On 3 April Parliament passed the Self-Denying Ordinance, which made it illegal for any member of the Commons or Lords to hold an army command. The principal motive was to expel Essex and Manchester from the army.  On 2 April they resigned their commands. Cromwell also offered to resign but was allowed exemption. In June he was appointed Lieutenant-General.

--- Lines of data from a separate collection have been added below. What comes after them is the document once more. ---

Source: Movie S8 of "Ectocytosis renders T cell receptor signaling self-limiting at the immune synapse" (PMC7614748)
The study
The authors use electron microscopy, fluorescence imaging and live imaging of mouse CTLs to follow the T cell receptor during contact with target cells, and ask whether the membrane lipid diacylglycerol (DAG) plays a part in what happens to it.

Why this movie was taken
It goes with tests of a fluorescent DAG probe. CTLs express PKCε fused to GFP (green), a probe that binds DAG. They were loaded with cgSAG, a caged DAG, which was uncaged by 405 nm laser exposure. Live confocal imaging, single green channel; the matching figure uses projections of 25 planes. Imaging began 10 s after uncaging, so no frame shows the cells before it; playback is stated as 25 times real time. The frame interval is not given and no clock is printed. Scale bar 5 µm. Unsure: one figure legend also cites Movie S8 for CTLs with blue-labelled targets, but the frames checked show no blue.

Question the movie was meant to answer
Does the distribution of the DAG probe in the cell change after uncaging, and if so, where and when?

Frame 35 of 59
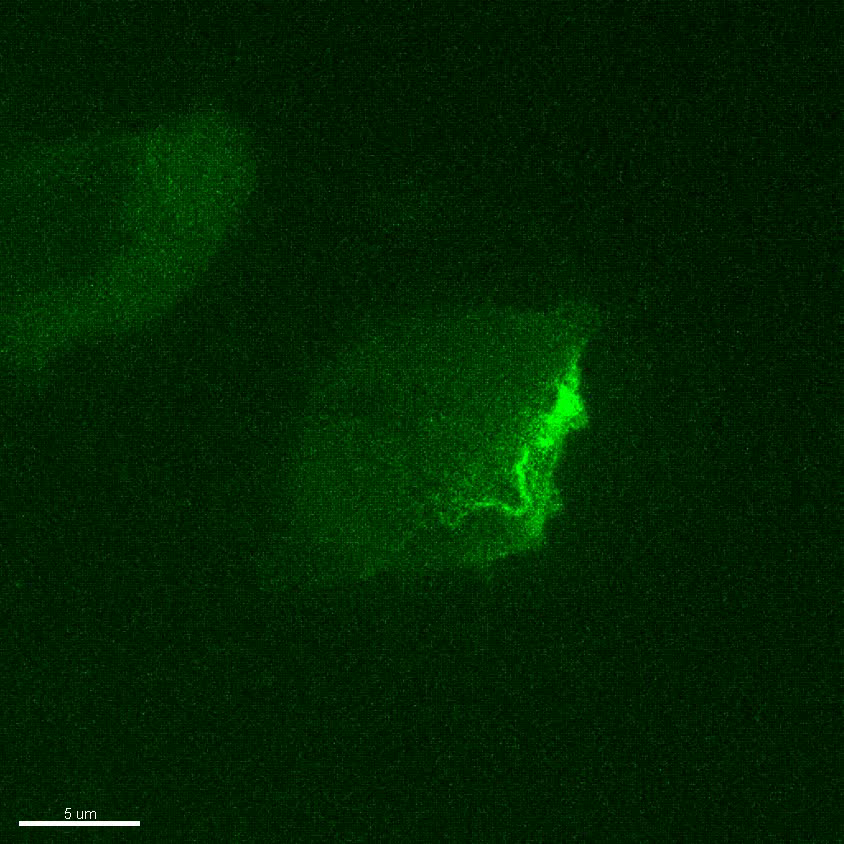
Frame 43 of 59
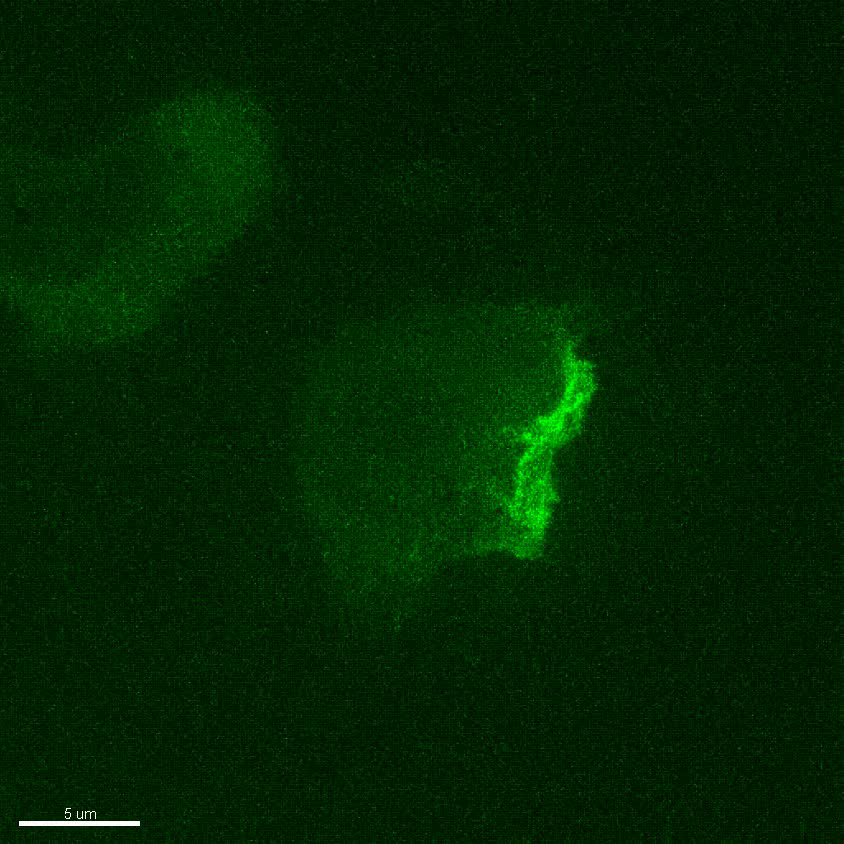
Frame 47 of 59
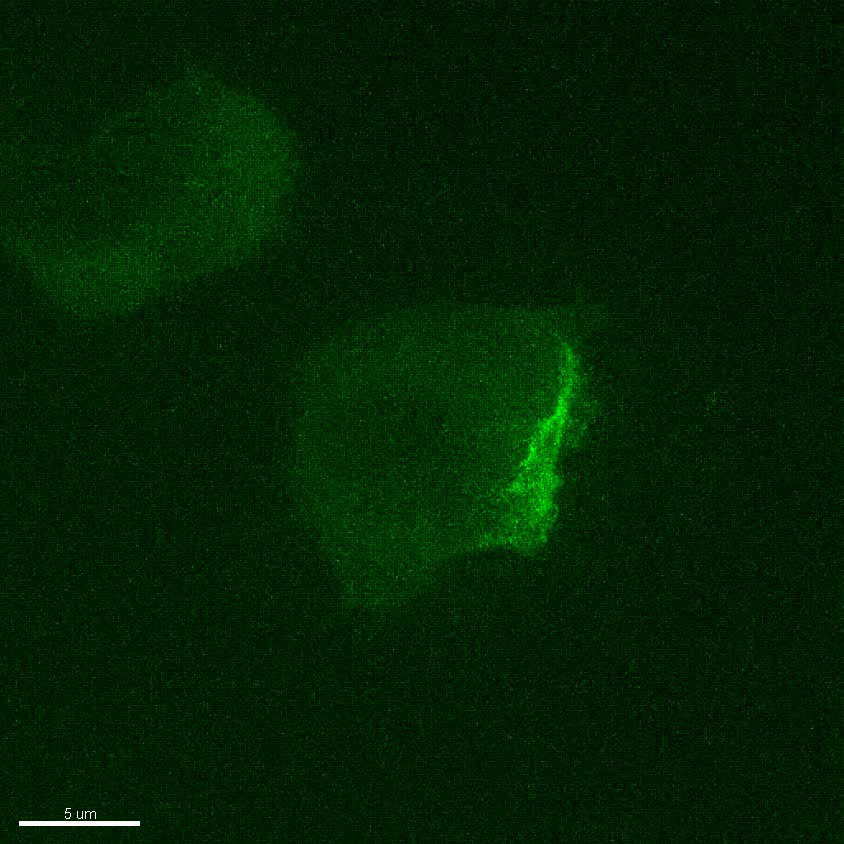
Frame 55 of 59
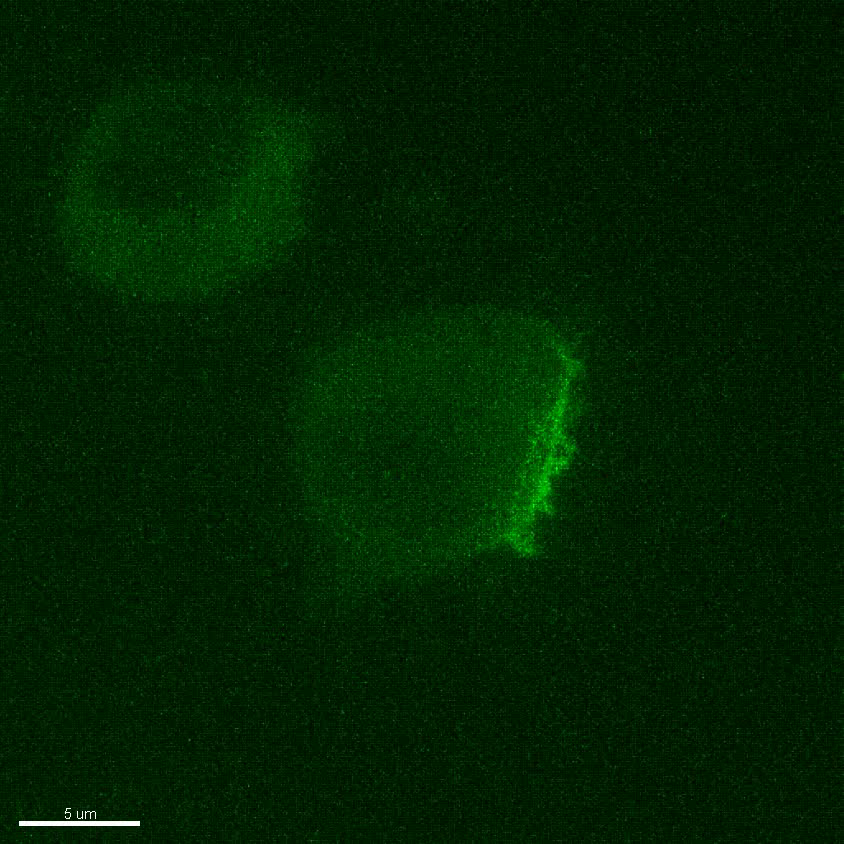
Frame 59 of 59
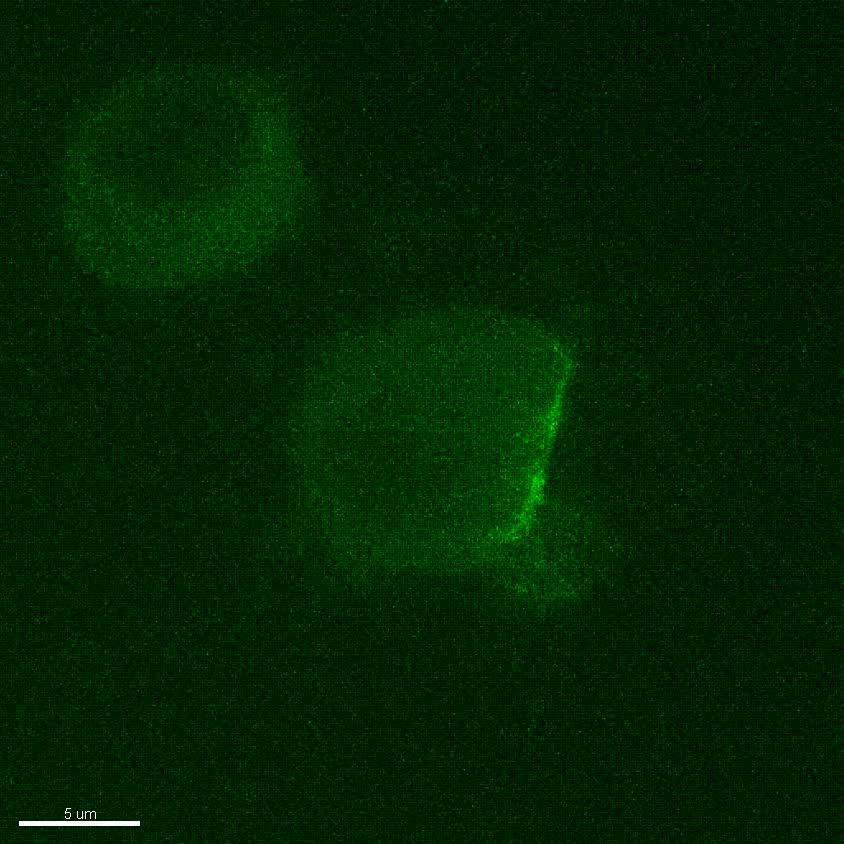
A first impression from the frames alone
A sharp boundary remains between the probe-rich line and faint lobes lying beyond it. Seen: a faint lobe lies outside the bright upper line, and at the end a lobe about 4 µm across spreads at the lower corner while the bright line continues across its base. The bright line is therefore not always the outermost labelled edge. Established: membrane lipids diffuse readily, so DAG should enter a continuous protrusion unless it is removed or confined, or the lobe is very young. Inference: the lobes could be new DAG-poor lamellae behind a diffusion or DAG-kinase boundary, a sheet passing under a fold, or a dim second cell abutting the flank.

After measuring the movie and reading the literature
Dim cell-edge sheets beyond a bright lipid-probe line
In one filmed killer T cell, two thin, dim flaps appear late beyond the bright probe-labelled edge; the flaps are real and most likely ordinary flat ruffles of the same cell, but whether the lipid itself is scarcer in them cannot be told from this movie.

What cannot be tested comes first: there is no membrane dye, no depth data and no exchange measurement, so lower lipid density cannot be told from less membrane per pixel.

A cytotoxic T cell loaded with caged DAG gathers its DAG probe into a bright strip along one flank. Late on, two dim flaps appear outside it, 2 of 2 as the first reader said, in one cell. A fixed box on the upper flap rises from about 17 to 39 grey levels in frames 47-49 and is back at 17 by frame 51; one on the lower corner goes from 7-9 to 24 by frame 59, while an empty box stays at 2-4. There are no splices and almost no saturation. The lower flap reaches about 10 µm2, and the bright line crosses its base, falling from 87 to 30 in 0.75 µm before a shelf. At 5 s per frame it is 15-20 s old when the movie ends.

The flaps belong to this cell: the lower unfurls from the cell's own bright spur, and the upper folds back into the line. The strip is not a single membrane throughout; in frames 22-33 it shows several strands, and the authors call it ruffling membrane. Upright or stacked membrane looks brighter than a flat sheet at equal density, a documented trap (PMC6679585). Earlier protrusions at the same corner, in the same box, were 0.24-0.28 of the line; the late flap is 0.22-0.29.

Three measurements go against this reading. Compared with the adjacent line, the late flap is slightly lower (0.18-0.26 against 0.26-0.29). Its absolute signal is about half that of the early protrusions. And the line has thinned from 1.16 to 0.54 µm by frame 59, leaving less room for folds.

Movie S9, one cell on a target without uncaging, also shows dim fans beyond a bright line, at 0.27-0.36 of it and not filling over about 54 s; brighter protrusions follow. So the pattern is not special to uncaging, and simple youth of the flap is a poor explanation. It does not separate geometry from confinement: DAG kinase α is reported to confine DAG at synapse edges (PMC5126041).

Fig. S9's 300 s panel shows the flap without comment; the text never mentions it, and figs 5, S6 and S10 do not address it. I judge ruffle geometry about 65% likely and true DAG confinement about 22%, on two cells. A membrane dye in 3D would decide.

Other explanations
1. DAG truly lower in the lobe, held by DAG kinase, turnover or a barrier: about 22%. For: step over 0.75 µm; narrow line at the end; with an assumed lipid D of 0.5-1 µm2/s a 2 µm continuous sheet would mix in 2-4 s, less than the lobe's 10-15 s; S9 fans stay dim for about 54 s; DGKα at the synapse edge is reported to confine DAG. Against: ratio overlaps that of earlier protrusions; the S9 profile is graded in several frames rather than one step; later S9 protrusions are brighter; the mechanism is untested.
2. Lobe too young to have filled: about 9%. For: still growing at the last frame. Against: fixed box 24.2 then 24.5 in frames 58-59; the diffusion estimate; the flat S9 fans.
3. Second, dim cell: about 3%. For: faint out-of-focus haze below the cell in frames 5-12. Against: the lobe starts at the cell's own spur and no body approaches.
4. Noise or display artefact: about 1%. Against: control box and steady background.

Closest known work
PMC6679585 (opened), nearest for my reading: filopodia, ruffles and folds make membrane probes look enriched without real enrichment. Same argument; differs in organism (C. elegans zygote) and lipid (PIP2), and there it was tested with membrane markers.
PMC5126041 (review, opened), nearest for the barrier reading: DGKα at the synapse periphery confines DAG to the centre. Differs: T cell-APC synapse after receptor signalling, not uncaged DAG and a free lamella.
PMC6162341 (opened): same laboratory; DAG rises across the CTL synapse, and a brighter peripheral phosphatidic acid signal was put down to accumulated membrane in lamellipodia. No DAG-poor lobe in the passages read.
PMC10077588 (opened): cgSAG uncaging and probe recruitment kinetics; no lamellar boundary in the passages read.
PMC4689489 (abstract only): DGKζ at membrane ruffles.
PMC7614748 (source, opened): displays the lower lobe.
Left as new: only the remark that dim flaps sit outside the probe line in this cell and in S9.

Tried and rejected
Noise or display artefact. Second cell moving in. My own first comparison of early and late protrusions, because the boxes differed; redone in a check with one box, three thresholds and a local line, which weakens it from "equal or higher" to "overlapping, slightly lower locally". My first claim that S9 protrusions brighten within one or two frames, since a check shows fans flat for about 54 s before that, and identity is not assured. Literature searches found no direct report of a DAG barrier at lamellae.

The significance of the New Model Army

Samuel Cooper's portrait of
Oliver Cromwell (1599-1658)
It is possible to exaggerate the importance of the New Model Army; it was made up of men from the existing parliamentary armies, and it contained a proportion of unwilling conscripts. Even at full strength it accounted for less than half the men under arms in England. However, it offered regular pay, supported by fixed taxes on the counties. It was the first English army to wear uniform: red coats faced with blue (Fairfax’s colour) and grey breeches.  It contained a larger proportion of ideologically committed soldiers and officers than any other army that had taken the field.  It was also led by commanders with a good sense of strategy - they never engaged with the enemy unless their own forces were much greater in number. Although it was led by 'gentlemen', it was more meritocratic than any previous army.

Cromwell said 

'I had rather have a plain russet-coated captain that knows what he fights for and loves what he knows, than that which you call a gentleman and is nothing else.'
On 14 June 1645 the New Model Army won its famous victory at Naseby, near Market Harborough, a battle that has been described as the most important on English soil since Hastings. Less that three hours after it began the king was in flight, his infantry was scattered, his guns destroyed, and his treasure and baggage-train taken. 1,000 royalists were killed, but the New Model Army lost no more than 200. It had become a confident, disciplined fighting force. 


The end of the war

Naseby was followed up by further parliamentary victories in both England and Scotland. On 5 May 1646 Charles gave himself up to the astonished Scots at Southwell near Newark. However, he had great hopes of being able to pay on Parliament’s divisions. On 24 June Oxford surrendered and the first Civil War was over. 

On 23 March, 1646, Sir Jacob Astley and his force of 3,000 men had been defeated at Stow-on-the-Wold. He told his captors, 

‘You have done your work, boys, you may now go play if you will not fall out among yourselves.’  
His words were prophetic. Had the English fought simply to give victory to the Scots? And now that the war was over, what was to be done with the Army?